Prep 15 mins
Cook 1 hr
A lovely dish to serve on a cool fall evening! Adapted from Vegetarian Times cookbook, you're in for a treat! French, New England, Mid Atlantic
- 5 -6 lbs pumpkin (or kabocha squash)
- 2 large yellow onions, chopped (or red)
- 1 -2 tablespoon water
- 1 lb button mushroom, halved
- 1⁄4 cup sliced celery (optional)
- 1⁄4 cup white flour (or whole wheat)
- 2 -2 1⁄2 cups dry red wine
- 1⁄4 cup soy sauce
- 2 -3 vegetable bouillon cubes (optional)
- 1⁄2 teaspoon dried rosemary (2 tsp. fresh)
- 3 tablespoons dry sherry
- 1 -2 tablespoon honey
- 2 tablespoons balsamic vinegar
- fresh ground black pepper
- 5 garlic cloves, chopped coarsely
- Carve a 3-4 inch zigzagged circle in the top of the pumpkin or squash with a sharp knife, remove the top.

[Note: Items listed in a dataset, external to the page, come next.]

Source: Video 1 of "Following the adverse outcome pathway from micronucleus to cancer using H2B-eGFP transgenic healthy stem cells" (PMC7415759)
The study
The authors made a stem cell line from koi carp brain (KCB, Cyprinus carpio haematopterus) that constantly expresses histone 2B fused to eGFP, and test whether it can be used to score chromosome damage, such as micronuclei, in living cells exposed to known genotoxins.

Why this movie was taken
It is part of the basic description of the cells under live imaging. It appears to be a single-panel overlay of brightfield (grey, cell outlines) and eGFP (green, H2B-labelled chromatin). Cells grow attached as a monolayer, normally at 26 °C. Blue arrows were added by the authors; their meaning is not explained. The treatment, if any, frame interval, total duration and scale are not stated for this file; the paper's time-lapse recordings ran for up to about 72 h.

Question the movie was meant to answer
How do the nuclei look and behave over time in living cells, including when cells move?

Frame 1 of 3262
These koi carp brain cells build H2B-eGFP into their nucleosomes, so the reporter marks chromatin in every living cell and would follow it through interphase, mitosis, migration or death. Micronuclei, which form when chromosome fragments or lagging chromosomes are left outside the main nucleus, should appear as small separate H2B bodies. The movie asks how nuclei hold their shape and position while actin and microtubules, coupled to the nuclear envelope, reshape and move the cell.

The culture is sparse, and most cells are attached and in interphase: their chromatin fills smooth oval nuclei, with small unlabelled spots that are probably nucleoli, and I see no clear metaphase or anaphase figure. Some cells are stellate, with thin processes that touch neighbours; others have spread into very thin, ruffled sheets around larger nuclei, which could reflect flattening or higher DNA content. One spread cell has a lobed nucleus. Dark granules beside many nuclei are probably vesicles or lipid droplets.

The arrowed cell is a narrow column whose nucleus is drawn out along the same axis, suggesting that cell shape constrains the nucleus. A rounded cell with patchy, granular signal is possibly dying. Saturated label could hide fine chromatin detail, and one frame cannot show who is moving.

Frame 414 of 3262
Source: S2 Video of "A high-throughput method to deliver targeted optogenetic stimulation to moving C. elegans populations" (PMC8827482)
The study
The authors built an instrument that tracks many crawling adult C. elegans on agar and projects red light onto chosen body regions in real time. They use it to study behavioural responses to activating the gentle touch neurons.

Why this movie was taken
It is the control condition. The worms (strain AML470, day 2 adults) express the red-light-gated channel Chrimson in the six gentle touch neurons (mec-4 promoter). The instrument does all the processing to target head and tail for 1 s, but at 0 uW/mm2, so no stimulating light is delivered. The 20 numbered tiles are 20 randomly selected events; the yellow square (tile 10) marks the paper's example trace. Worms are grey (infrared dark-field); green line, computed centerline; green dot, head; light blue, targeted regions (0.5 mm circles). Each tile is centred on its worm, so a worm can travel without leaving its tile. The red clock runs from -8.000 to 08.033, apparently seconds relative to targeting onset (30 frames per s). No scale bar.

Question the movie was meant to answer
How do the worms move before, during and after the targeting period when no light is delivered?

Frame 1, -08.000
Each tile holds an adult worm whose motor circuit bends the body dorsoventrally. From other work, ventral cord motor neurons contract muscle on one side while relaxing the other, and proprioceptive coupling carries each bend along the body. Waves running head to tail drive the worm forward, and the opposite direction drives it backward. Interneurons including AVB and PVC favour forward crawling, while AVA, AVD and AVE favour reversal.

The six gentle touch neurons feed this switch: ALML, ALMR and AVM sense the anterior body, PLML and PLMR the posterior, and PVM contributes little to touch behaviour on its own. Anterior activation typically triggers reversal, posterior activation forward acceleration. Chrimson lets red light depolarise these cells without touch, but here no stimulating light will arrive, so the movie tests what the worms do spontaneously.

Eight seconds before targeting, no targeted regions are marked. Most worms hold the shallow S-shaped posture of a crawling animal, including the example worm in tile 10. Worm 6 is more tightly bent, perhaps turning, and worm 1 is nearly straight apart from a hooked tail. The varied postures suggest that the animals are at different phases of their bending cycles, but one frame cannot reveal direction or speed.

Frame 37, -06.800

If the peel is too thick to cut easily, bake the pumpkin at 350°F for 15 to 20 minutes to soften it. Remove and discard the seeds, and use a large spoon to scrape out the strings.
- In a large skillet, saute onions in water for a few minutes. Add the mushrooms and celery, cover and simmer for a few minutes, until they have begun to release their juices. Stir in flour and cook 1 minute. Then add 2 cups red wine and the remaining ingredients, and cook 15 minutes, stirring frequently.
- Preheat the oven to 350°F Pour the stew into the pumpkin and place it in a large, shallow dish(a baking dish or pie plate) and put the top of the pumpkin on. Bake until the pumpkin is very soft, about 1 hour. While baking, stir the stew a few times, adding the remaining 1/2 cup wine if too much liquid evaporates or is absorbed.
- To serve, spoon out some stew and scrape out some of the pumpkin onto each plate. Enjoy!
This was a success, and very impressive to guests. I used a cooking/baking pumpkin...not sure if a "carving" pumpkin would be the same. I used yellow onion, no celery, a mix of button and cremini mushrooms, ww flour, 1 veg boullion cube, and had to skip the sherry because we didn't have any. My pumpkin was just under 6 pounds and my soup didn't quite fit in, so I just heated up the extra separately. Next time I do this, I'll be sure to look for the squattest possible pumpkin, so that there will be room to get my ladle through the opening (had to serve with a different implement). I also might bake the pumpkin a bit ahead of time (possibly upside down with the top in a bit of water), because I found that the bottom parts softened up more than the upper parts so it was harder to get any scrapings out of the top. This is great because I have now taken the remaining pumpkin flesh, which I will cook a bit more to fully soften, then mash up and make into another soup. And the flavor and aroma of the soup were incredible...it's amazing what a few simple ingredients can do together! Thanks for a new kind of recipe.
Oh my! I just made this and it is AMAZING!!! The stew is good enough to eat on its own or with some potatoes added in. All of the ingredients played very well with each other making a complex flavor and very satisfying meal.